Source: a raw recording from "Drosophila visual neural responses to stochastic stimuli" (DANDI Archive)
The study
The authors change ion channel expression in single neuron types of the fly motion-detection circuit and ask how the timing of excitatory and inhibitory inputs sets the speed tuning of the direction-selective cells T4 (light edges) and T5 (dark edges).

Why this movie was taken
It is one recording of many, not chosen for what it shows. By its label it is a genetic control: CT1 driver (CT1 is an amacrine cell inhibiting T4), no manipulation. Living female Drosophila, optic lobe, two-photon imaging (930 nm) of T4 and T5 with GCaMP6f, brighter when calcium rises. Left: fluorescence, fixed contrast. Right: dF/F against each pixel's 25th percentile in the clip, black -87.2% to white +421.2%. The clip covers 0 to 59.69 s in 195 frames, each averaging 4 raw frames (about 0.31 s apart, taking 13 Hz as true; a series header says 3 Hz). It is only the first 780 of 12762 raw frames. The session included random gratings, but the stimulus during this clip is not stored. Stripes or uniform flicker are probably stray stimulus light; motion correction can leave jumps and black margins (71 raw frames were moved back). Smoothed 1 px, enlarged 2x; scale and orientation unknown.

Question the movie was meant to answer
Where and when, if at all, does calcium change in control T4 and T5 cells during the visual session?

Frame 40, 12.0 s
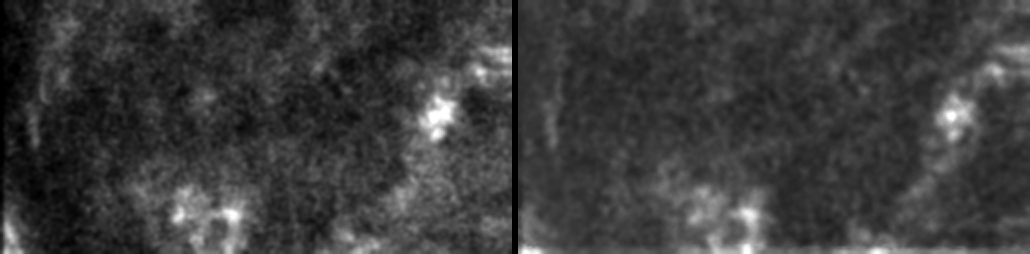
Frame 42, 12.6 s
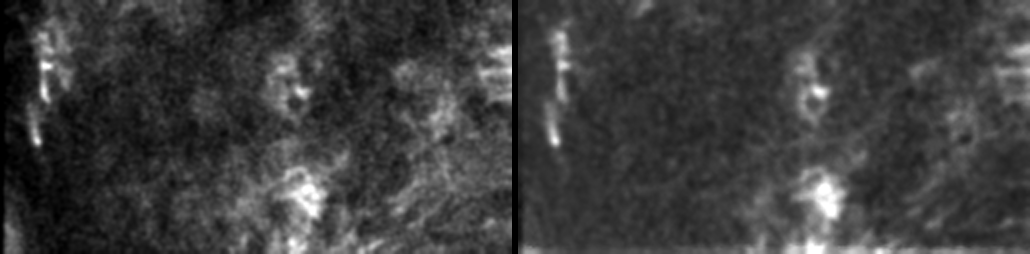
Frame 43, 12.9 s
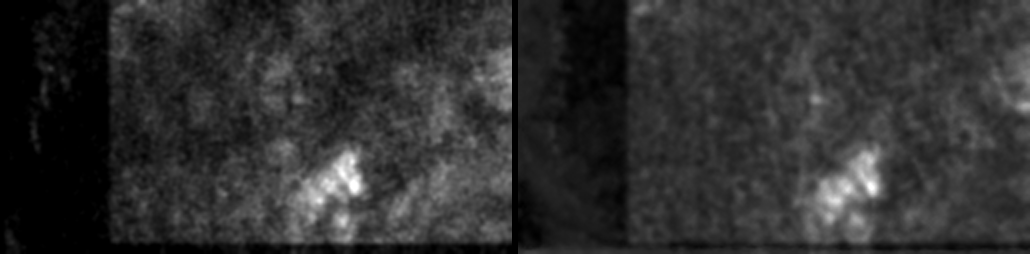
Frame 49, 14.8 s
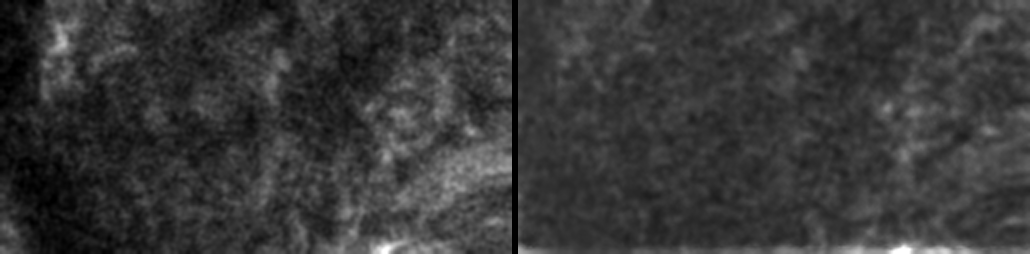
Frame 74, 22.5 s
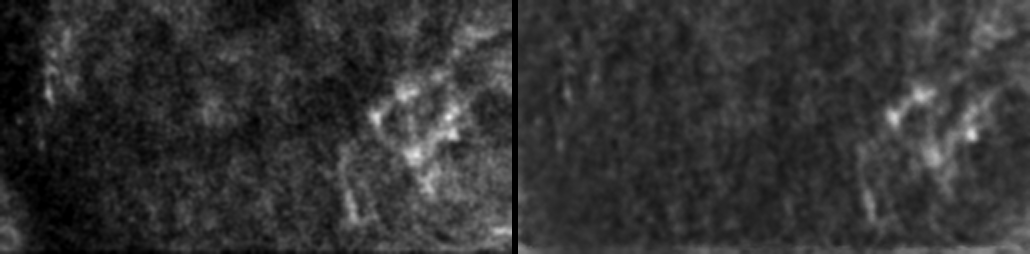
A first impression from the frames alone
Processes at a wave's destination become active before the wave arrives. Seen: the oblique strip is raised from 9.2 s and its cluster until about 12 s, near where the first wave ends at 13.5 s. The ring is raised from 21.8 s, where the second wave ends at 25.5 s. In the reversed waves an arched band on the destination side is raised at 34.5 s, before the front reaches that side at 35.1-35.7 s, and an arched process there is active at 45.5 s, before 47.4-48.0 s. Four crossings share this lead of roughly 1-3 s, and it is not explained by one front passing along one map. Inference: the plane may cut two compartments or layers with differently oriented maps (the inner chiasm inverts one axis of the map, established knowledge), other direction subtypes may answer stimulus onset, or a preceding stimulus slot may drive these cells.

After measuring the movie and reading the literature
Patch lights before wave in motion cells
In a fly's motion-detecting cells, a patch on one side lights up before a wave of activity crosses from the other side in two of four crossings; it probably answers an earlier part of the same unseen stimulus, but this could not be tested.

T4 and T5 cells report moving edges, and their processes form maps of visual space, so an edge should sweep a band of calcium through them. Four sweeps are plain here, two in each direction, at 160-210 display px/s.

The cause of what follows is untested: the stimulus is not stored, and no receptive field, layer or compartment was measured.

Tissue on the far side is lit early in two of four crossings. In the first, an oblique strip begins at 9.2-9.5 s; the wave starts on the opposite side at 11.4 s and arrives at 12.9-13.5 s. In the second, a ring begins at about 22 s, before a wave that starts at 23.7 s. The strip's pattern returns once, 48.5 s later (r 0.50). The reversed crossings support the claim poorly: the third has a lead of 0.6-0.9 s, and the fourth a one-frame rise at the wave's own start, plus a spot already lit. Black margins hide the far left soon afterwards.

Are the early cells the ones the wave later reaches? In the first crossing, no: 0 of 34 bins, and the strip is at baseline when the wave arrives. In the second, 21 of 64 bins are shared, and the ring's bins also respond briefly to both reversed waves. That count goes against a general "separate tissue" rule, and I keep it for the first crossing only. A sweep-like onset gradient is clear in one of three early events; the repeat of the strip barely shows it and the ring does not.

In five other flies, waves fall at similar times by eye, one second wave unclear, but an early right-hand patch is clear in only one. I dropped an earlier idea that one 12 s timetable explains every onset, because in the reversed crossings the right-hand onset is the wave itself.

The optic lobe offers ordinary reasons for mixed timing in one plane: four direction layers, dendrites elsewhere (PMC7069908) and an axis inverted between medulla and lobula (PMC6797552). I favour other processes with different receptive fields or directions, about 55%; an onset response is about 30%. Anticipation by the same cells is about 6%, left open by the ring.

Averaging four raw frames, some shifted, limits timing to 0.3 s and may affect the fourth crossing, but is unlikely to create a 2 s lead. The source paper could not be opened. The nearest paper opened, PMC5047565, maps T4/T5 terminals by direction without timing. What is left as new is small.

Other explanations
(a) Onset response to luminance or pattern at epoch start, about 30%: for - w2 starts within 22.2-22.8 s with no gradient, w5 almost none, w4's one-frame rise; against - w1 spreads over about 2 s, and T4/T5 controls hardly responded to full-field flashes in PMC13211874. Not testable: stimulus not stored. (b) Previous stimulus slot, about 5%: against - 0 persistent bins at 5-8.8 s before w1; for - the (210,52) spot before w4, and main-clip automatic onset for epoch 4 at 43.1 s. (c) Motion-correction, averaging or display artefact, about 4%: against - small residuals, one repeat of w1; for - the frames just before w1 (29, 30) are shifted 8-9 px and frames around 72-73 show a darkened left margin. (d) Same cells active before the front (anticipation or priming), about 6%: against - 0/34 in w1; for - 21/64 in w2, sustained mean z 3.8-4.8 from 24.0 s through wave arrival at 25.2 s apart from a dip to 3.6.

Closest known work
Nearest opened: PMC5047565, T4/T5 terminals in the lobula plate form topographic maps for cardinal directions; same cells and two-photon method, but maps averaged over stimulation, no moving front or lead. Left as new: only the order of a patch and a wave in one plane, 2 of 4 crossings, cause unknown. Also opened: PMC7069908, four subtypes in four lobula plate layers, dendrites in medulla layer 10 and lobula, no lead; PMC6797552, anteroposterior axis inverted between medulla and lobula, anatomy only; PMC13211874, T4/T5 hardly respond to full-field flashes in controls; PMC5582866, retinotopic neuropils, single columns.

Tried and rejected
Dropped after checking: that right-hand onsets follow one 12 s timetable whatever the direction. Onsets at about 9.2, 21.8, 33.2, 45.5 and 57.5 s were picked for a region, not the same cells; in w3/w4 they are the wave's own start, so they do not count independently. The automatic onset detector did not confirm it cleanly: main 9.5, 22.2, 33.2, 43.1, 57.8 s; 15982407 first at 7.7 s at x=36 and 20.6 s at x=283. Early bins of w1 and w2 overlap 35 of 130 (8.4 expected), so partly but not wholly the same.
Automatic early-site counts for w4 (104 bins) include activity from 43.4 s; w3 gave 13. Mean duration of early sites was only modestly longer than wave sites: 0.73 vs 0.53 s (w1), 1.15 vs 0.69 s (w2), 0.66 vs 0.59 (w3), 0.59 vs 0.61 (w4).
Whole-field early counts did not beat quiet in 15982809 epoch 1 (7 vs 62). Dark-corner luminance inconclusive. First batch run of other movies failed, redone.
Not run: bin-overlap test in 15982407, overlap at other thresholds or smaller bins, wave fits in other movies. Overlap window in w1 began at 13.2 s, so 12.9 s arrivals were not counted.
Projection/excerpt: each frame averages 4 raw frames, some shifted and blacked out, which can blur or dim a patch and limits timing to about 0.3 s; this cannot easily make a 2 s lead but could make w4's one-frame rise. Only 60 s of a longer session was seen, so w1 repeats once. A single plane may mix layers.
───
• **Your assignment**:
Give back the opening line of the records above and every line after it, up to and including the one with "Frame 40, 12.0 s", unchanged.

• **Response**:
Source: a raw recording from "Drosophila visual neural responses to stochastic stimuli" (DANDI Archive)
The study
The authors change ion channel expression in single neuron types of the fly motion-detection circuit and ask how the timing of excitatory and inhibitory inputs sets the speed tuning of the direction-selective cells T4 (light edges) and T5 (dark edges).

Why this movie was taken
It is one recording of many, not chosen for what it shows. By its label it is a genetic control: CT1 driver (CT1 is an amacrine cell inhibiting T4), no manipulation. Living female Drosophila, optic lobe, two-photon imaging (930 nm) of T4 and T5 with GCaMP6f, brighter when calcium rises. Left: fluorescence, fixed contrast. Right: dF/F against each pixel's 25th percentile in the clip, black -87.2% to white +421.2%. The clip covers 0 to 59.69 s in 195 frames, each averaging 4 raw frames (about 0.31 s apart, taking 13 Hz as true; a series header says 3 Hz). It is only the first 780 of 12762 raw frames. The session included random gratings, but the stimulus during this clip is not stored. Stripes or uniform flicker are probably stray stimulus light; motion correction can leave jumps and black margins (71 raw frames were moved back). Smoothed 1 px, enlarged 2x; scale and orientation unknown.

Question the movie was meant to answer
Where and when, if at all, does calcium change in control T4 and T5 cells during the visual session?

Frame 40, 12.0 s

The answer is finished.